■ What you are asked to do
Omit the pictures, please, and give each record below again exactly.

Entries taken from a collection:
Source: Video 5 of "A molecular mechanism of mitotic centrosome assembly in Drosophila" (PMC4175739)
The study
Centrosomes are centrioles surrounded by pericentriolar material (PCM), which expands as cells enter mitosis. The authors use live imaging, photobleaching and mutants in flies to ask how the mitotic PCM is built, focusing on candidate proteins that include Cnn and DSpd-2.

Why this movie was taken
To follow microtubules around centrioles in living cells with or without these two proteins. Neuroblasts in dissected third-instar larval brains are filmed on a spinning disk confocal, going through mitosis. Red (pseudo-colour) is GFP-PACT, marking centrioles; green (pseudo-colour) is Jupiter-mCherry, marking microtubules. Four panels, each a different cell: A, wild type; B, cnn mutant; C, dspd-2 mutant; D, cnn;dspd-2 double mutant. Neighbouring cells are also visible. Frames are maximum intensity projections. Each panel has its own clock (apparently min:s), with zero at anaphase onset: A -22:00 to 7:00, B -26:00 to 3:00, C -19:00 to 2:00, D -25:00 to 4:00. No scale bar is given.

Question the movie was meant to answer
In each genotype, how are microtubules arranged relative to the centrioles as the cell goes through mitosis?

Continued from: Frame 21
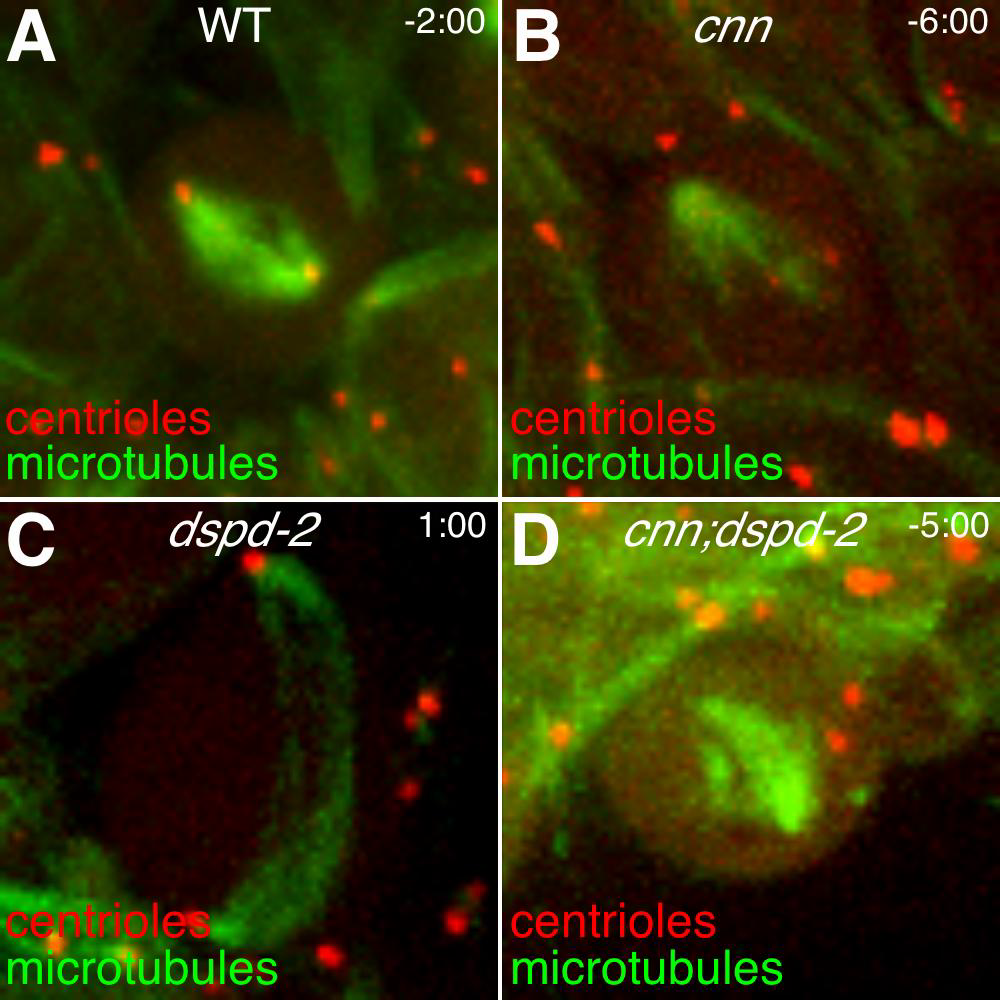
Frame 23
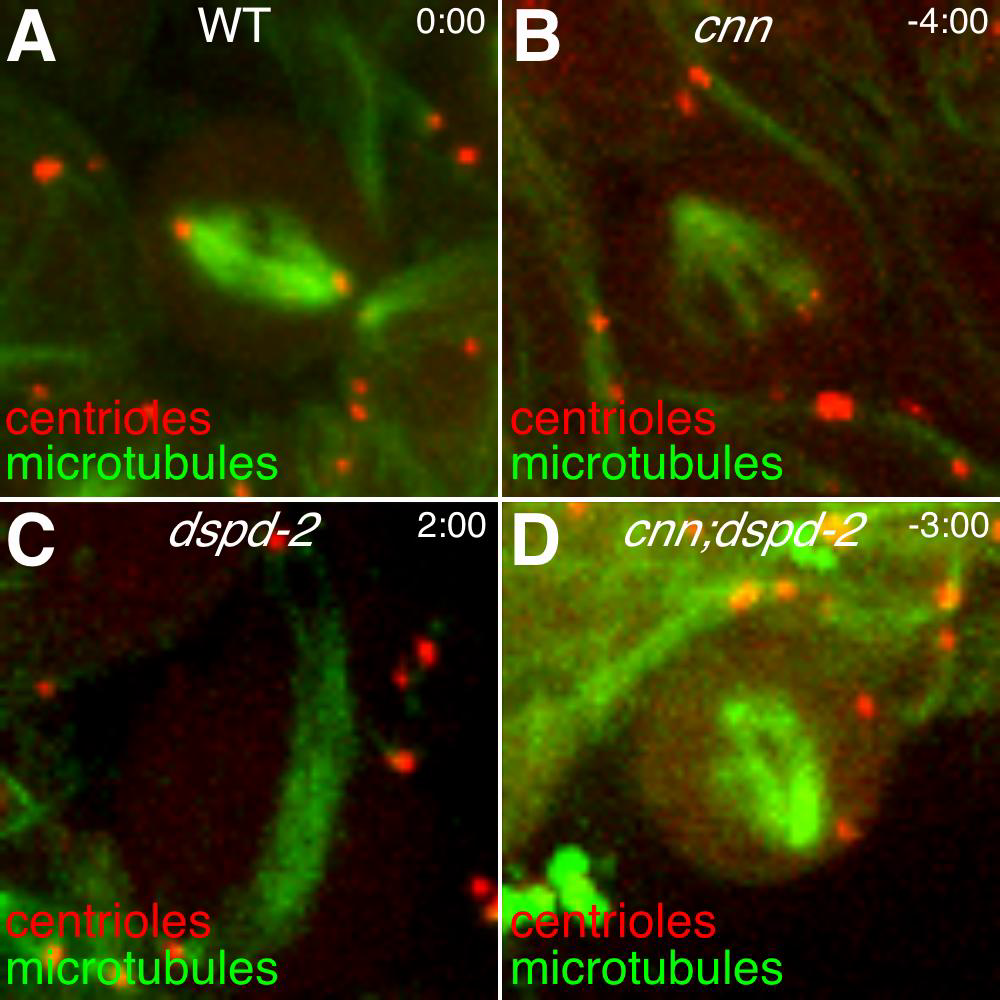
The wild-type cell reaches anaphase onset, and its spindle begins to elongate with a centriole still seated at each pole. It first shortens, then its poles move about 25% apart in the last minute, probably as sister chromatids (unlabelled here) separate, though the axis also tilts and depth could contribute.

The dspd-2 spindle eases its buckle within a minute without losing it. As the poles move a further 10 to 15% apart, the crescent opens out but stays clearly bowed, and Jupiter thickens in the middle while thinning at the poles, so microtubules are probably being bundled into a central spindle. One end is partly hidden, so the pole distance is approximate. Its clock then stops at 2:00.

The cnn spindle's gathering was temporary: its arms splay again from the centriole-free apex, while both centrioles draw together at the end of one arm, leaving a probably bipolar array with centrioles at one side only.

In the double mutant, the bundles arch into a loop around a gap that probably holds chromosomes. One centriole jumps near the bright pole but stays outside it, so proximity does not mean attachment.

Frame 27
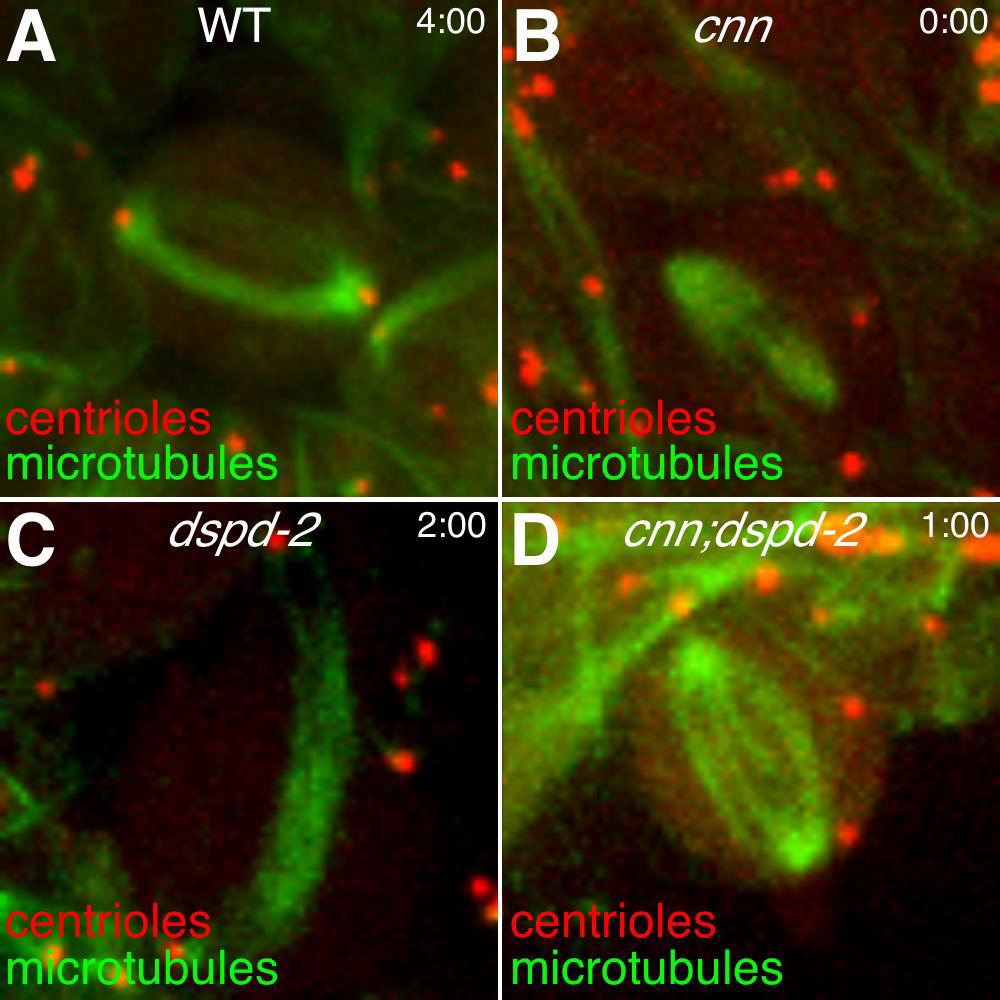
Three cells go through the switch from chromosome alignment to separation, and both spindles lacking Cnn do it with centrioles outside their poles. The double mutant's loop stretches into a barrel, mostly before anaphase. A minute after onset, Jupiter gathers at two compact poles joined by thinner strands, probably because chromosome-attached fibres are shortening while pole-focusing motors gather their ends. One centriole briefly touches a pole, then slips beside it; the other stays far to the side.

The cnn arms gather again, and at anaphase onset the spindle narrows and lengthens. Its second pole forms away from the centrioles, whose signal now lies clear of the flank, so this pole too is focused without them.

The wild-type poles move about 55% farther apart, fastest in the first minute, as the broad spindle becomes a bent bundle, probably antiparallel microtubules sliding apart. Both centrioles stay at the poles, one with the stronger aster, perhaps on the future neuroblast side. No furrow is evident. The dspd-2 panel is held at 2:00.

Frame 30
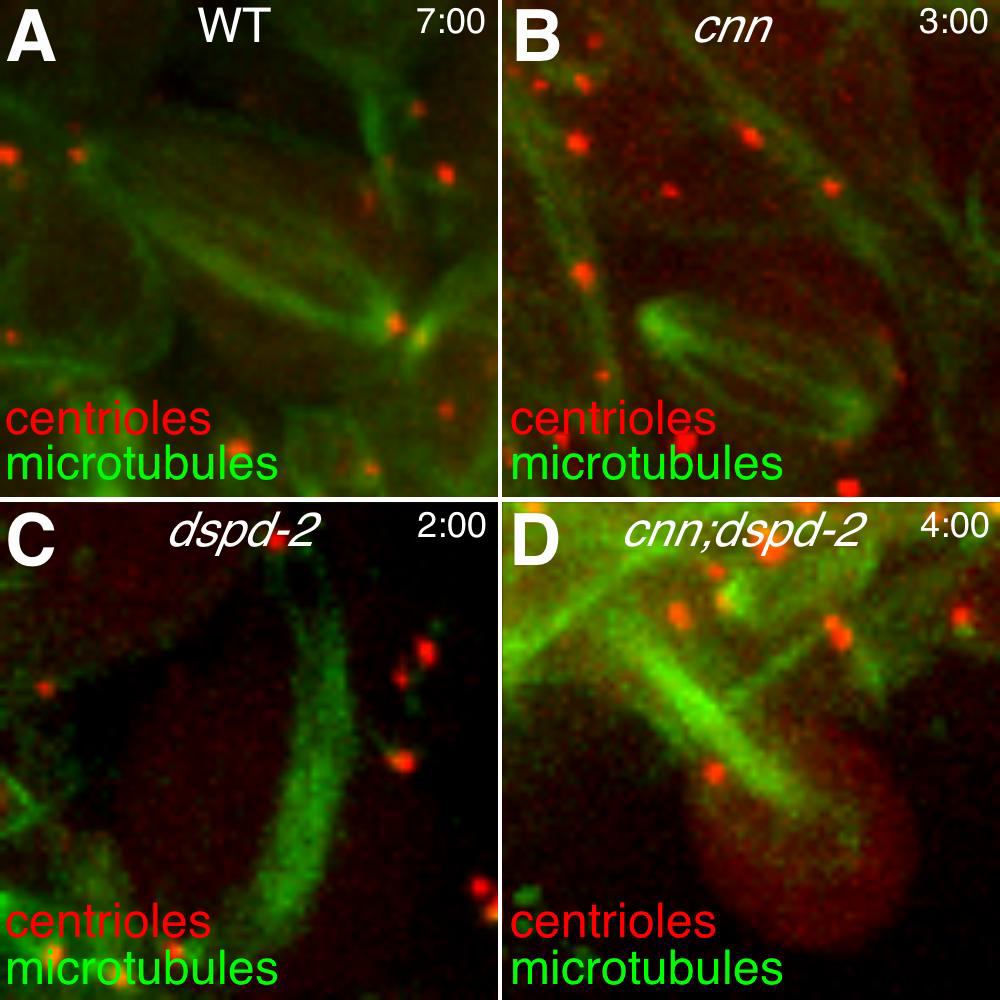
The spindles move through anaphase by shifting from gathering fibres at the poles to bundling microtubules between the separating halves, with or without centrioles at their ends. The double mutant shows this most clearly. Its bright poles fade, and within the last minute its barrel collapses into one dense rod, probably antiparallel microtubules crosslinked into a central spindle. Over the same two minutes the exposed flank draws in by about a third, leaving a narrowed neck and a rounded lobe that the rod enters, so a furrow is probably closing around the central spindle; the other side blends into neighbouring cells, so completed division cannot be seen. One centriole passes across the barrel and ends beside the rod, so it still marks no pole.

The cnn spindle lengthens by 15 to 20%, gathers Jupiter at two compact poles, then opens into separate strands. Its first pole stays brighter, and a faint centriole signal lies beyond the weaker pole, near the cell edge.

Wild-type poles separate another 40%, slowing each minute, as asters fade and the bundle spreads into strands. Both centrioles remain seated at the poles. Across these two mutant cells, which both lack Cnn, elongation continues without centrioles at the poles, so what the loss of Cnn most clearly costs is the link between centriole and spindle end.

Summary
In wild type, mitotic PCM lets each centrosome keep a dense aster, and these asters become spindle poles. Dense asters surround both centrioles at -22:00, microtubules reach inward by -13:00, a compact spindle forms by -9:00, and it elongates from 0:00 to 7:00 with a centriole at each pole. In the cnn cell, microtubules gather in lopsided patches at -26:00 that fade by -19:00, leaving one small focus on a centriole. Splayed arms later collect into a spindle whose bright pole lacks a centriole (-6:00), splay again (-4:00), regather by 0:00 and elongate to 3:00. The dspd-2 centrioles keep only small foci through -12:00, then sit near the ends of a long crescent (-6:00) that straightens by -1:00, bows in early anaphase and partly opens out by 2:00. The double mutant has no detectable asters. Its bundles appear away from asters by -13:00, probably from chromatin, then merge, stretch into a barrel by 0:00 and form a dense rod by 4:00. A bipolar array can therefore assemble without centrosomal asters.

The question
Microtubules stay centred on centrioles in wild type (-22:00, 0:00, 7:00). In the cnn cell they gather beside or around centrioles and later focus poles away from them (-26:00, -4:00, 3:00). In the dspd-2 cell they form small, centred foci, and the centrioles remain near the spindle ends (-12:00, -6:00). In the double mutant, centrioles hold no aster and mostly drift outside the poles (-18:00, -3:00, 4:00). Coupling therefore fails mainly without Cnn, while either protein alone supports some microtubule gathering. This fits other work in which γ-tubulin still reaches mitotic centrosomes in either single mutant but not in the double mutant (PMC10497398). The movie answers clearly for these cells but only partly for the genotypes, with one cell each, projected depth and no PCM marker.

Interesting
The dspd-2 spindle bends twice, at -6:00 and near 1:00, with its middle displaced by about 40% and then nearly 30% of the distance between its poles. Weak asters may fail to balance forces, so sliding microtubules push against poles near the cortex. I am moderately sure of the bending and unsure of the cause. Laser cutting the spindle, or reducing kinesin-5 or dynein, would test it.

Losing asters does not visibly lengthen the time from first internal fibres to anaphase: about 13 min in wild type and in the double mutant, and about 10 min in the dspd-2 cell. The double mutant's nuclear area fills with haze five minutes earlier, so a delay is possible if that was envelope breakdown. Neuroblasts mutant for sas-4 do delay mitosis through the spindle checkpoint, and wild-type neuroblasts are reported to finish about 6 to 7 min after breakdown (PMC4660220), so the wild-type cell here may itself be slow. Confidence is low with one cell each. Envelope and kinetochore markers, with and without Mad2, would test it.

In the cnn cell, both centrioles collect at one side by -4:00, and one pole stays brighter. One daughter might inherit both centrioles, and the brighter pole might reflect cell polarity. Confidence is low, because no division is seen. Imaging through cytokinesis in three dimensions with a polarity marker such as aPKC would test it.

■ Reply
Source: Video 5 of "A molecular mechanism of mitotic centrosome assembly in Drosophila" (PMC4175739)
The study
Centrosomes are centrioles surrounded by pericentriolar material (PCM), which expands as cells enter mitosis. The authors use live imaging, photobleaching and mutants in flies to ask how the mitotic PCM is built, focusing on candidate proteins that include Cnn and DSpd-2.

Why this movie was taken
To follow microtubules around centrioles in living cells with or without these two proteins. Neuroblasts in dissected third-instar larval brains are filmed on a spinning disk confocal, going through mitosis. Red (pseudo-colour) is GFP-PACT, marking centrioles; green (pseudo-colour) is Jupiter-mCherry, marking microtubules. Four panels, each a different cell: A, wild type; B, cnn mutant; C, dspd-2 mutant; D, cnn;dspd-2 double mutant. Neighbouring cells are also visible. Frames are maximum intensity projections. Each panel has its own clock (apparently min:s), with zero at anaphase onset: A -22:00 to 7:00, B -26:00 to 3:00, C -19:00 to 2:00, D -25:00 to 4:00. No scale bar is given.

Question the movie was meant to answer
In each genotype, how are microtubules arranged relative to the centrioles as the cell goes through mitosis?

Continued from: Frame 21
Frame 23
The wild-type cell reaches anaphase onset, and its spindle begins to elongate with a centriole still seated at each pole. It first shortens, then its poles move about 25% apart in the last minute, probably as sister chromatids (unlabelled here) separate, though the axis also tilts and depth could contribute.

The dspd-2 spindle eases its buckle within a minute without losing it. As the poles move a further 10 to 15% apart, the crescent opens out but stays clearly bowed, and Jupiter thickens in the middle while thinning at the poles, so microtubules are probably being bundled into a central spindle. One end is partly hidden, so the pole distance is approximate. Its clock then stops at 2:00.

The cnn spindle's gathering was temporary: its arms splay again from the centriole-free apex, while both centrioles draw together at the end of one arm, leaving a probably bipolar array with centrioles at one side only.

In the double mutant, the bundles arch into a loop around a gap that probably holds chromosomes. One centriole jumps near the bright pole but stays outside it, so proximity does not mean attachment.

Frame 27
Three cells go through the switch from chromosome alignment to separation, and both spindles lacking Cnn do it with centrioles outside their poles. The double mutant's loop stretches into a barrel, mostly before anaphase. A minute after onset, Jupiter gathers at two compact poles joined by thinner strands, probably because chromosome-attached fibres are shortening while pole-focusing motors gather their ends. One centriole briefly touches a pole, then slips beside it; the other stays far to the side.

The cnn arms gather again, and at anaphase onset the spindle narrows and lengthens. Its second pole forms away from the centrioles, whose signal now lies clear of the flank, so this pole too is focused without them.

The wild-type poles move about 55% farther apart, fastest in the first minute, as the broad spindle becomes a bent bundle, probably antiparallel microtubules sliding apart. Both centrioles stay at the poles, one with the stronger aster, perhaps on the future neuroblast side. No furrow is evident. The dspd-2 panel is held at 2:00.

Frame 30
The spindles move through anaphase by shifting from gathering fibres at the poles to bundling microtubules between the separating halves, with or without centrioles at their ends. The double mutant shows this most clearly. Its bright poles fade, and within the last minute its barrel collapses into one dense rod, probably antiparallel microtubules crosslinked into a central spindle. Over the same two minutes the exposed flank draws in by about a third, leaving a narrowed neck and a rounded lobe that the rod enters, so a furrow is probably closing around the central spindle; the other side blends into neighbouring cells, so completed division cannot be seen. One centriole passes across the barrel and ends beside the rod, so it still marks no pole.

The cnn spindle lengthens by 15 to 20%, gathers Jupiter at two compact poles, then opens into separate strands. Its first pole stays brighter, and a faint centriole signal lies beyond the weaker pole, near the cell edge.

Wild-type poles separate another 40%, slowing each minute, as asters fade and the bundle spreads into strands. Both centrioles remain seated at the poles. Across these two mutant cells, which both lack Cnn, elongation continues without centrioles at the poles, so what the loss of Cnn most clearly costs is the link between centriole and spindle end.

Summary
In wild type, mitotic PCM lets each centrosome keep a dense aster, and these asters become spindle poles. Dense asters surround both centrioles at -22:00, microtubules reach inward by -13:00, a compact spindle forms by -9:00, and it elongates from 0:00 to 7:00 with a centriole at each pole. In the cnn cell, microtubules gather in lopsided patches at -26:00 that fade by -19:00, leaving one small focus on a centriole. Splayed arms later collect into a spindle whose bright pole lacks a centriole (-6:00), splay again (-4:00), regather by 0:00 and elongate to 3:00. The dspd-2 centrioles keep only small foci through -12:00, then sit near the ends of a long crescent (-6:00) that straightens by -1:00, bows in early anaphase and partly opens out by 2:00. The double mutant has no detectable asters. Its bundles appear away from asters by -13:00, probably from chromatin, then merge, stretch into a barrel by 0:00 and form a dense rod by 4:00. A bipolar array can therefore assemble without centrosomal asters.

The question
Microtubules stay centred on centrioles in wild type (-22:00, 0:00, 7:00). In the cnn cell they gather beside or around centrioles and later focus poles away from them (-26:00, -4:00, 3:00). In the dspd-2 cell they form small, centred foci, and the centrioles remain near the spindle ends (-12:00, -6:00). In the double mutant, centrioles hold no aster and mostly drift outside the poles (-18:00, -3:00, 4:00). Coupling therefore fails mainly without Cnn, while either protein alone supports some microtubule gathering. This fits other work in which γ-tubulin still reaches mitotic centrosomes in either single mutant but not in the double mutant (PMC10497398). The movie answers clearly for these cells but only partly for the genotypes, with one cell each, projected depth and no PCM marker.

Interesting
The dspd-2 spindle bends twice, at -6:00 and near 1:00, with its middle displaced by about 40% and then nearly 30% of the distance between its poles. Weak asters may fail to balance forces, so sliding microtubules push against poles near the cortex. I am moderately sure of the bending and unsure of the cause. Laser cutting the spindle, or reducing kinesin-5 or dynein, would test it.

Losing asters does not visibly lengthen the time from first internal fibres to anaphase: about 13 min in wild type and in the double mutant, and about 10 min in the dspd-2 cell. The double mutant's nuclear area fills with haze five minutes earlier, so a delay is possible if that was envelope breakdown. Neuroblasts mutant for sas-4 do delay mitosis through the spindle checkpoint, and wild-type neuroblasts are reported to finish about 6 to 7 min after breakdown (PMC4660220), so the wild-type cell here may itself be slow. Confidence is low with one cell each. Envelope and kinetochore markers, with and without Mad2, would test it.

In the cnn cell, both centrioles collect at one side by -4:00, and one pole stays brighter. One daughter might inherit both centrioles, and the brighter pole might reflect cell polarity. Confidence is low, because no division is seen. Imaging through cytokinesis in three dimensions with a polarity marker such as aPKC would test it.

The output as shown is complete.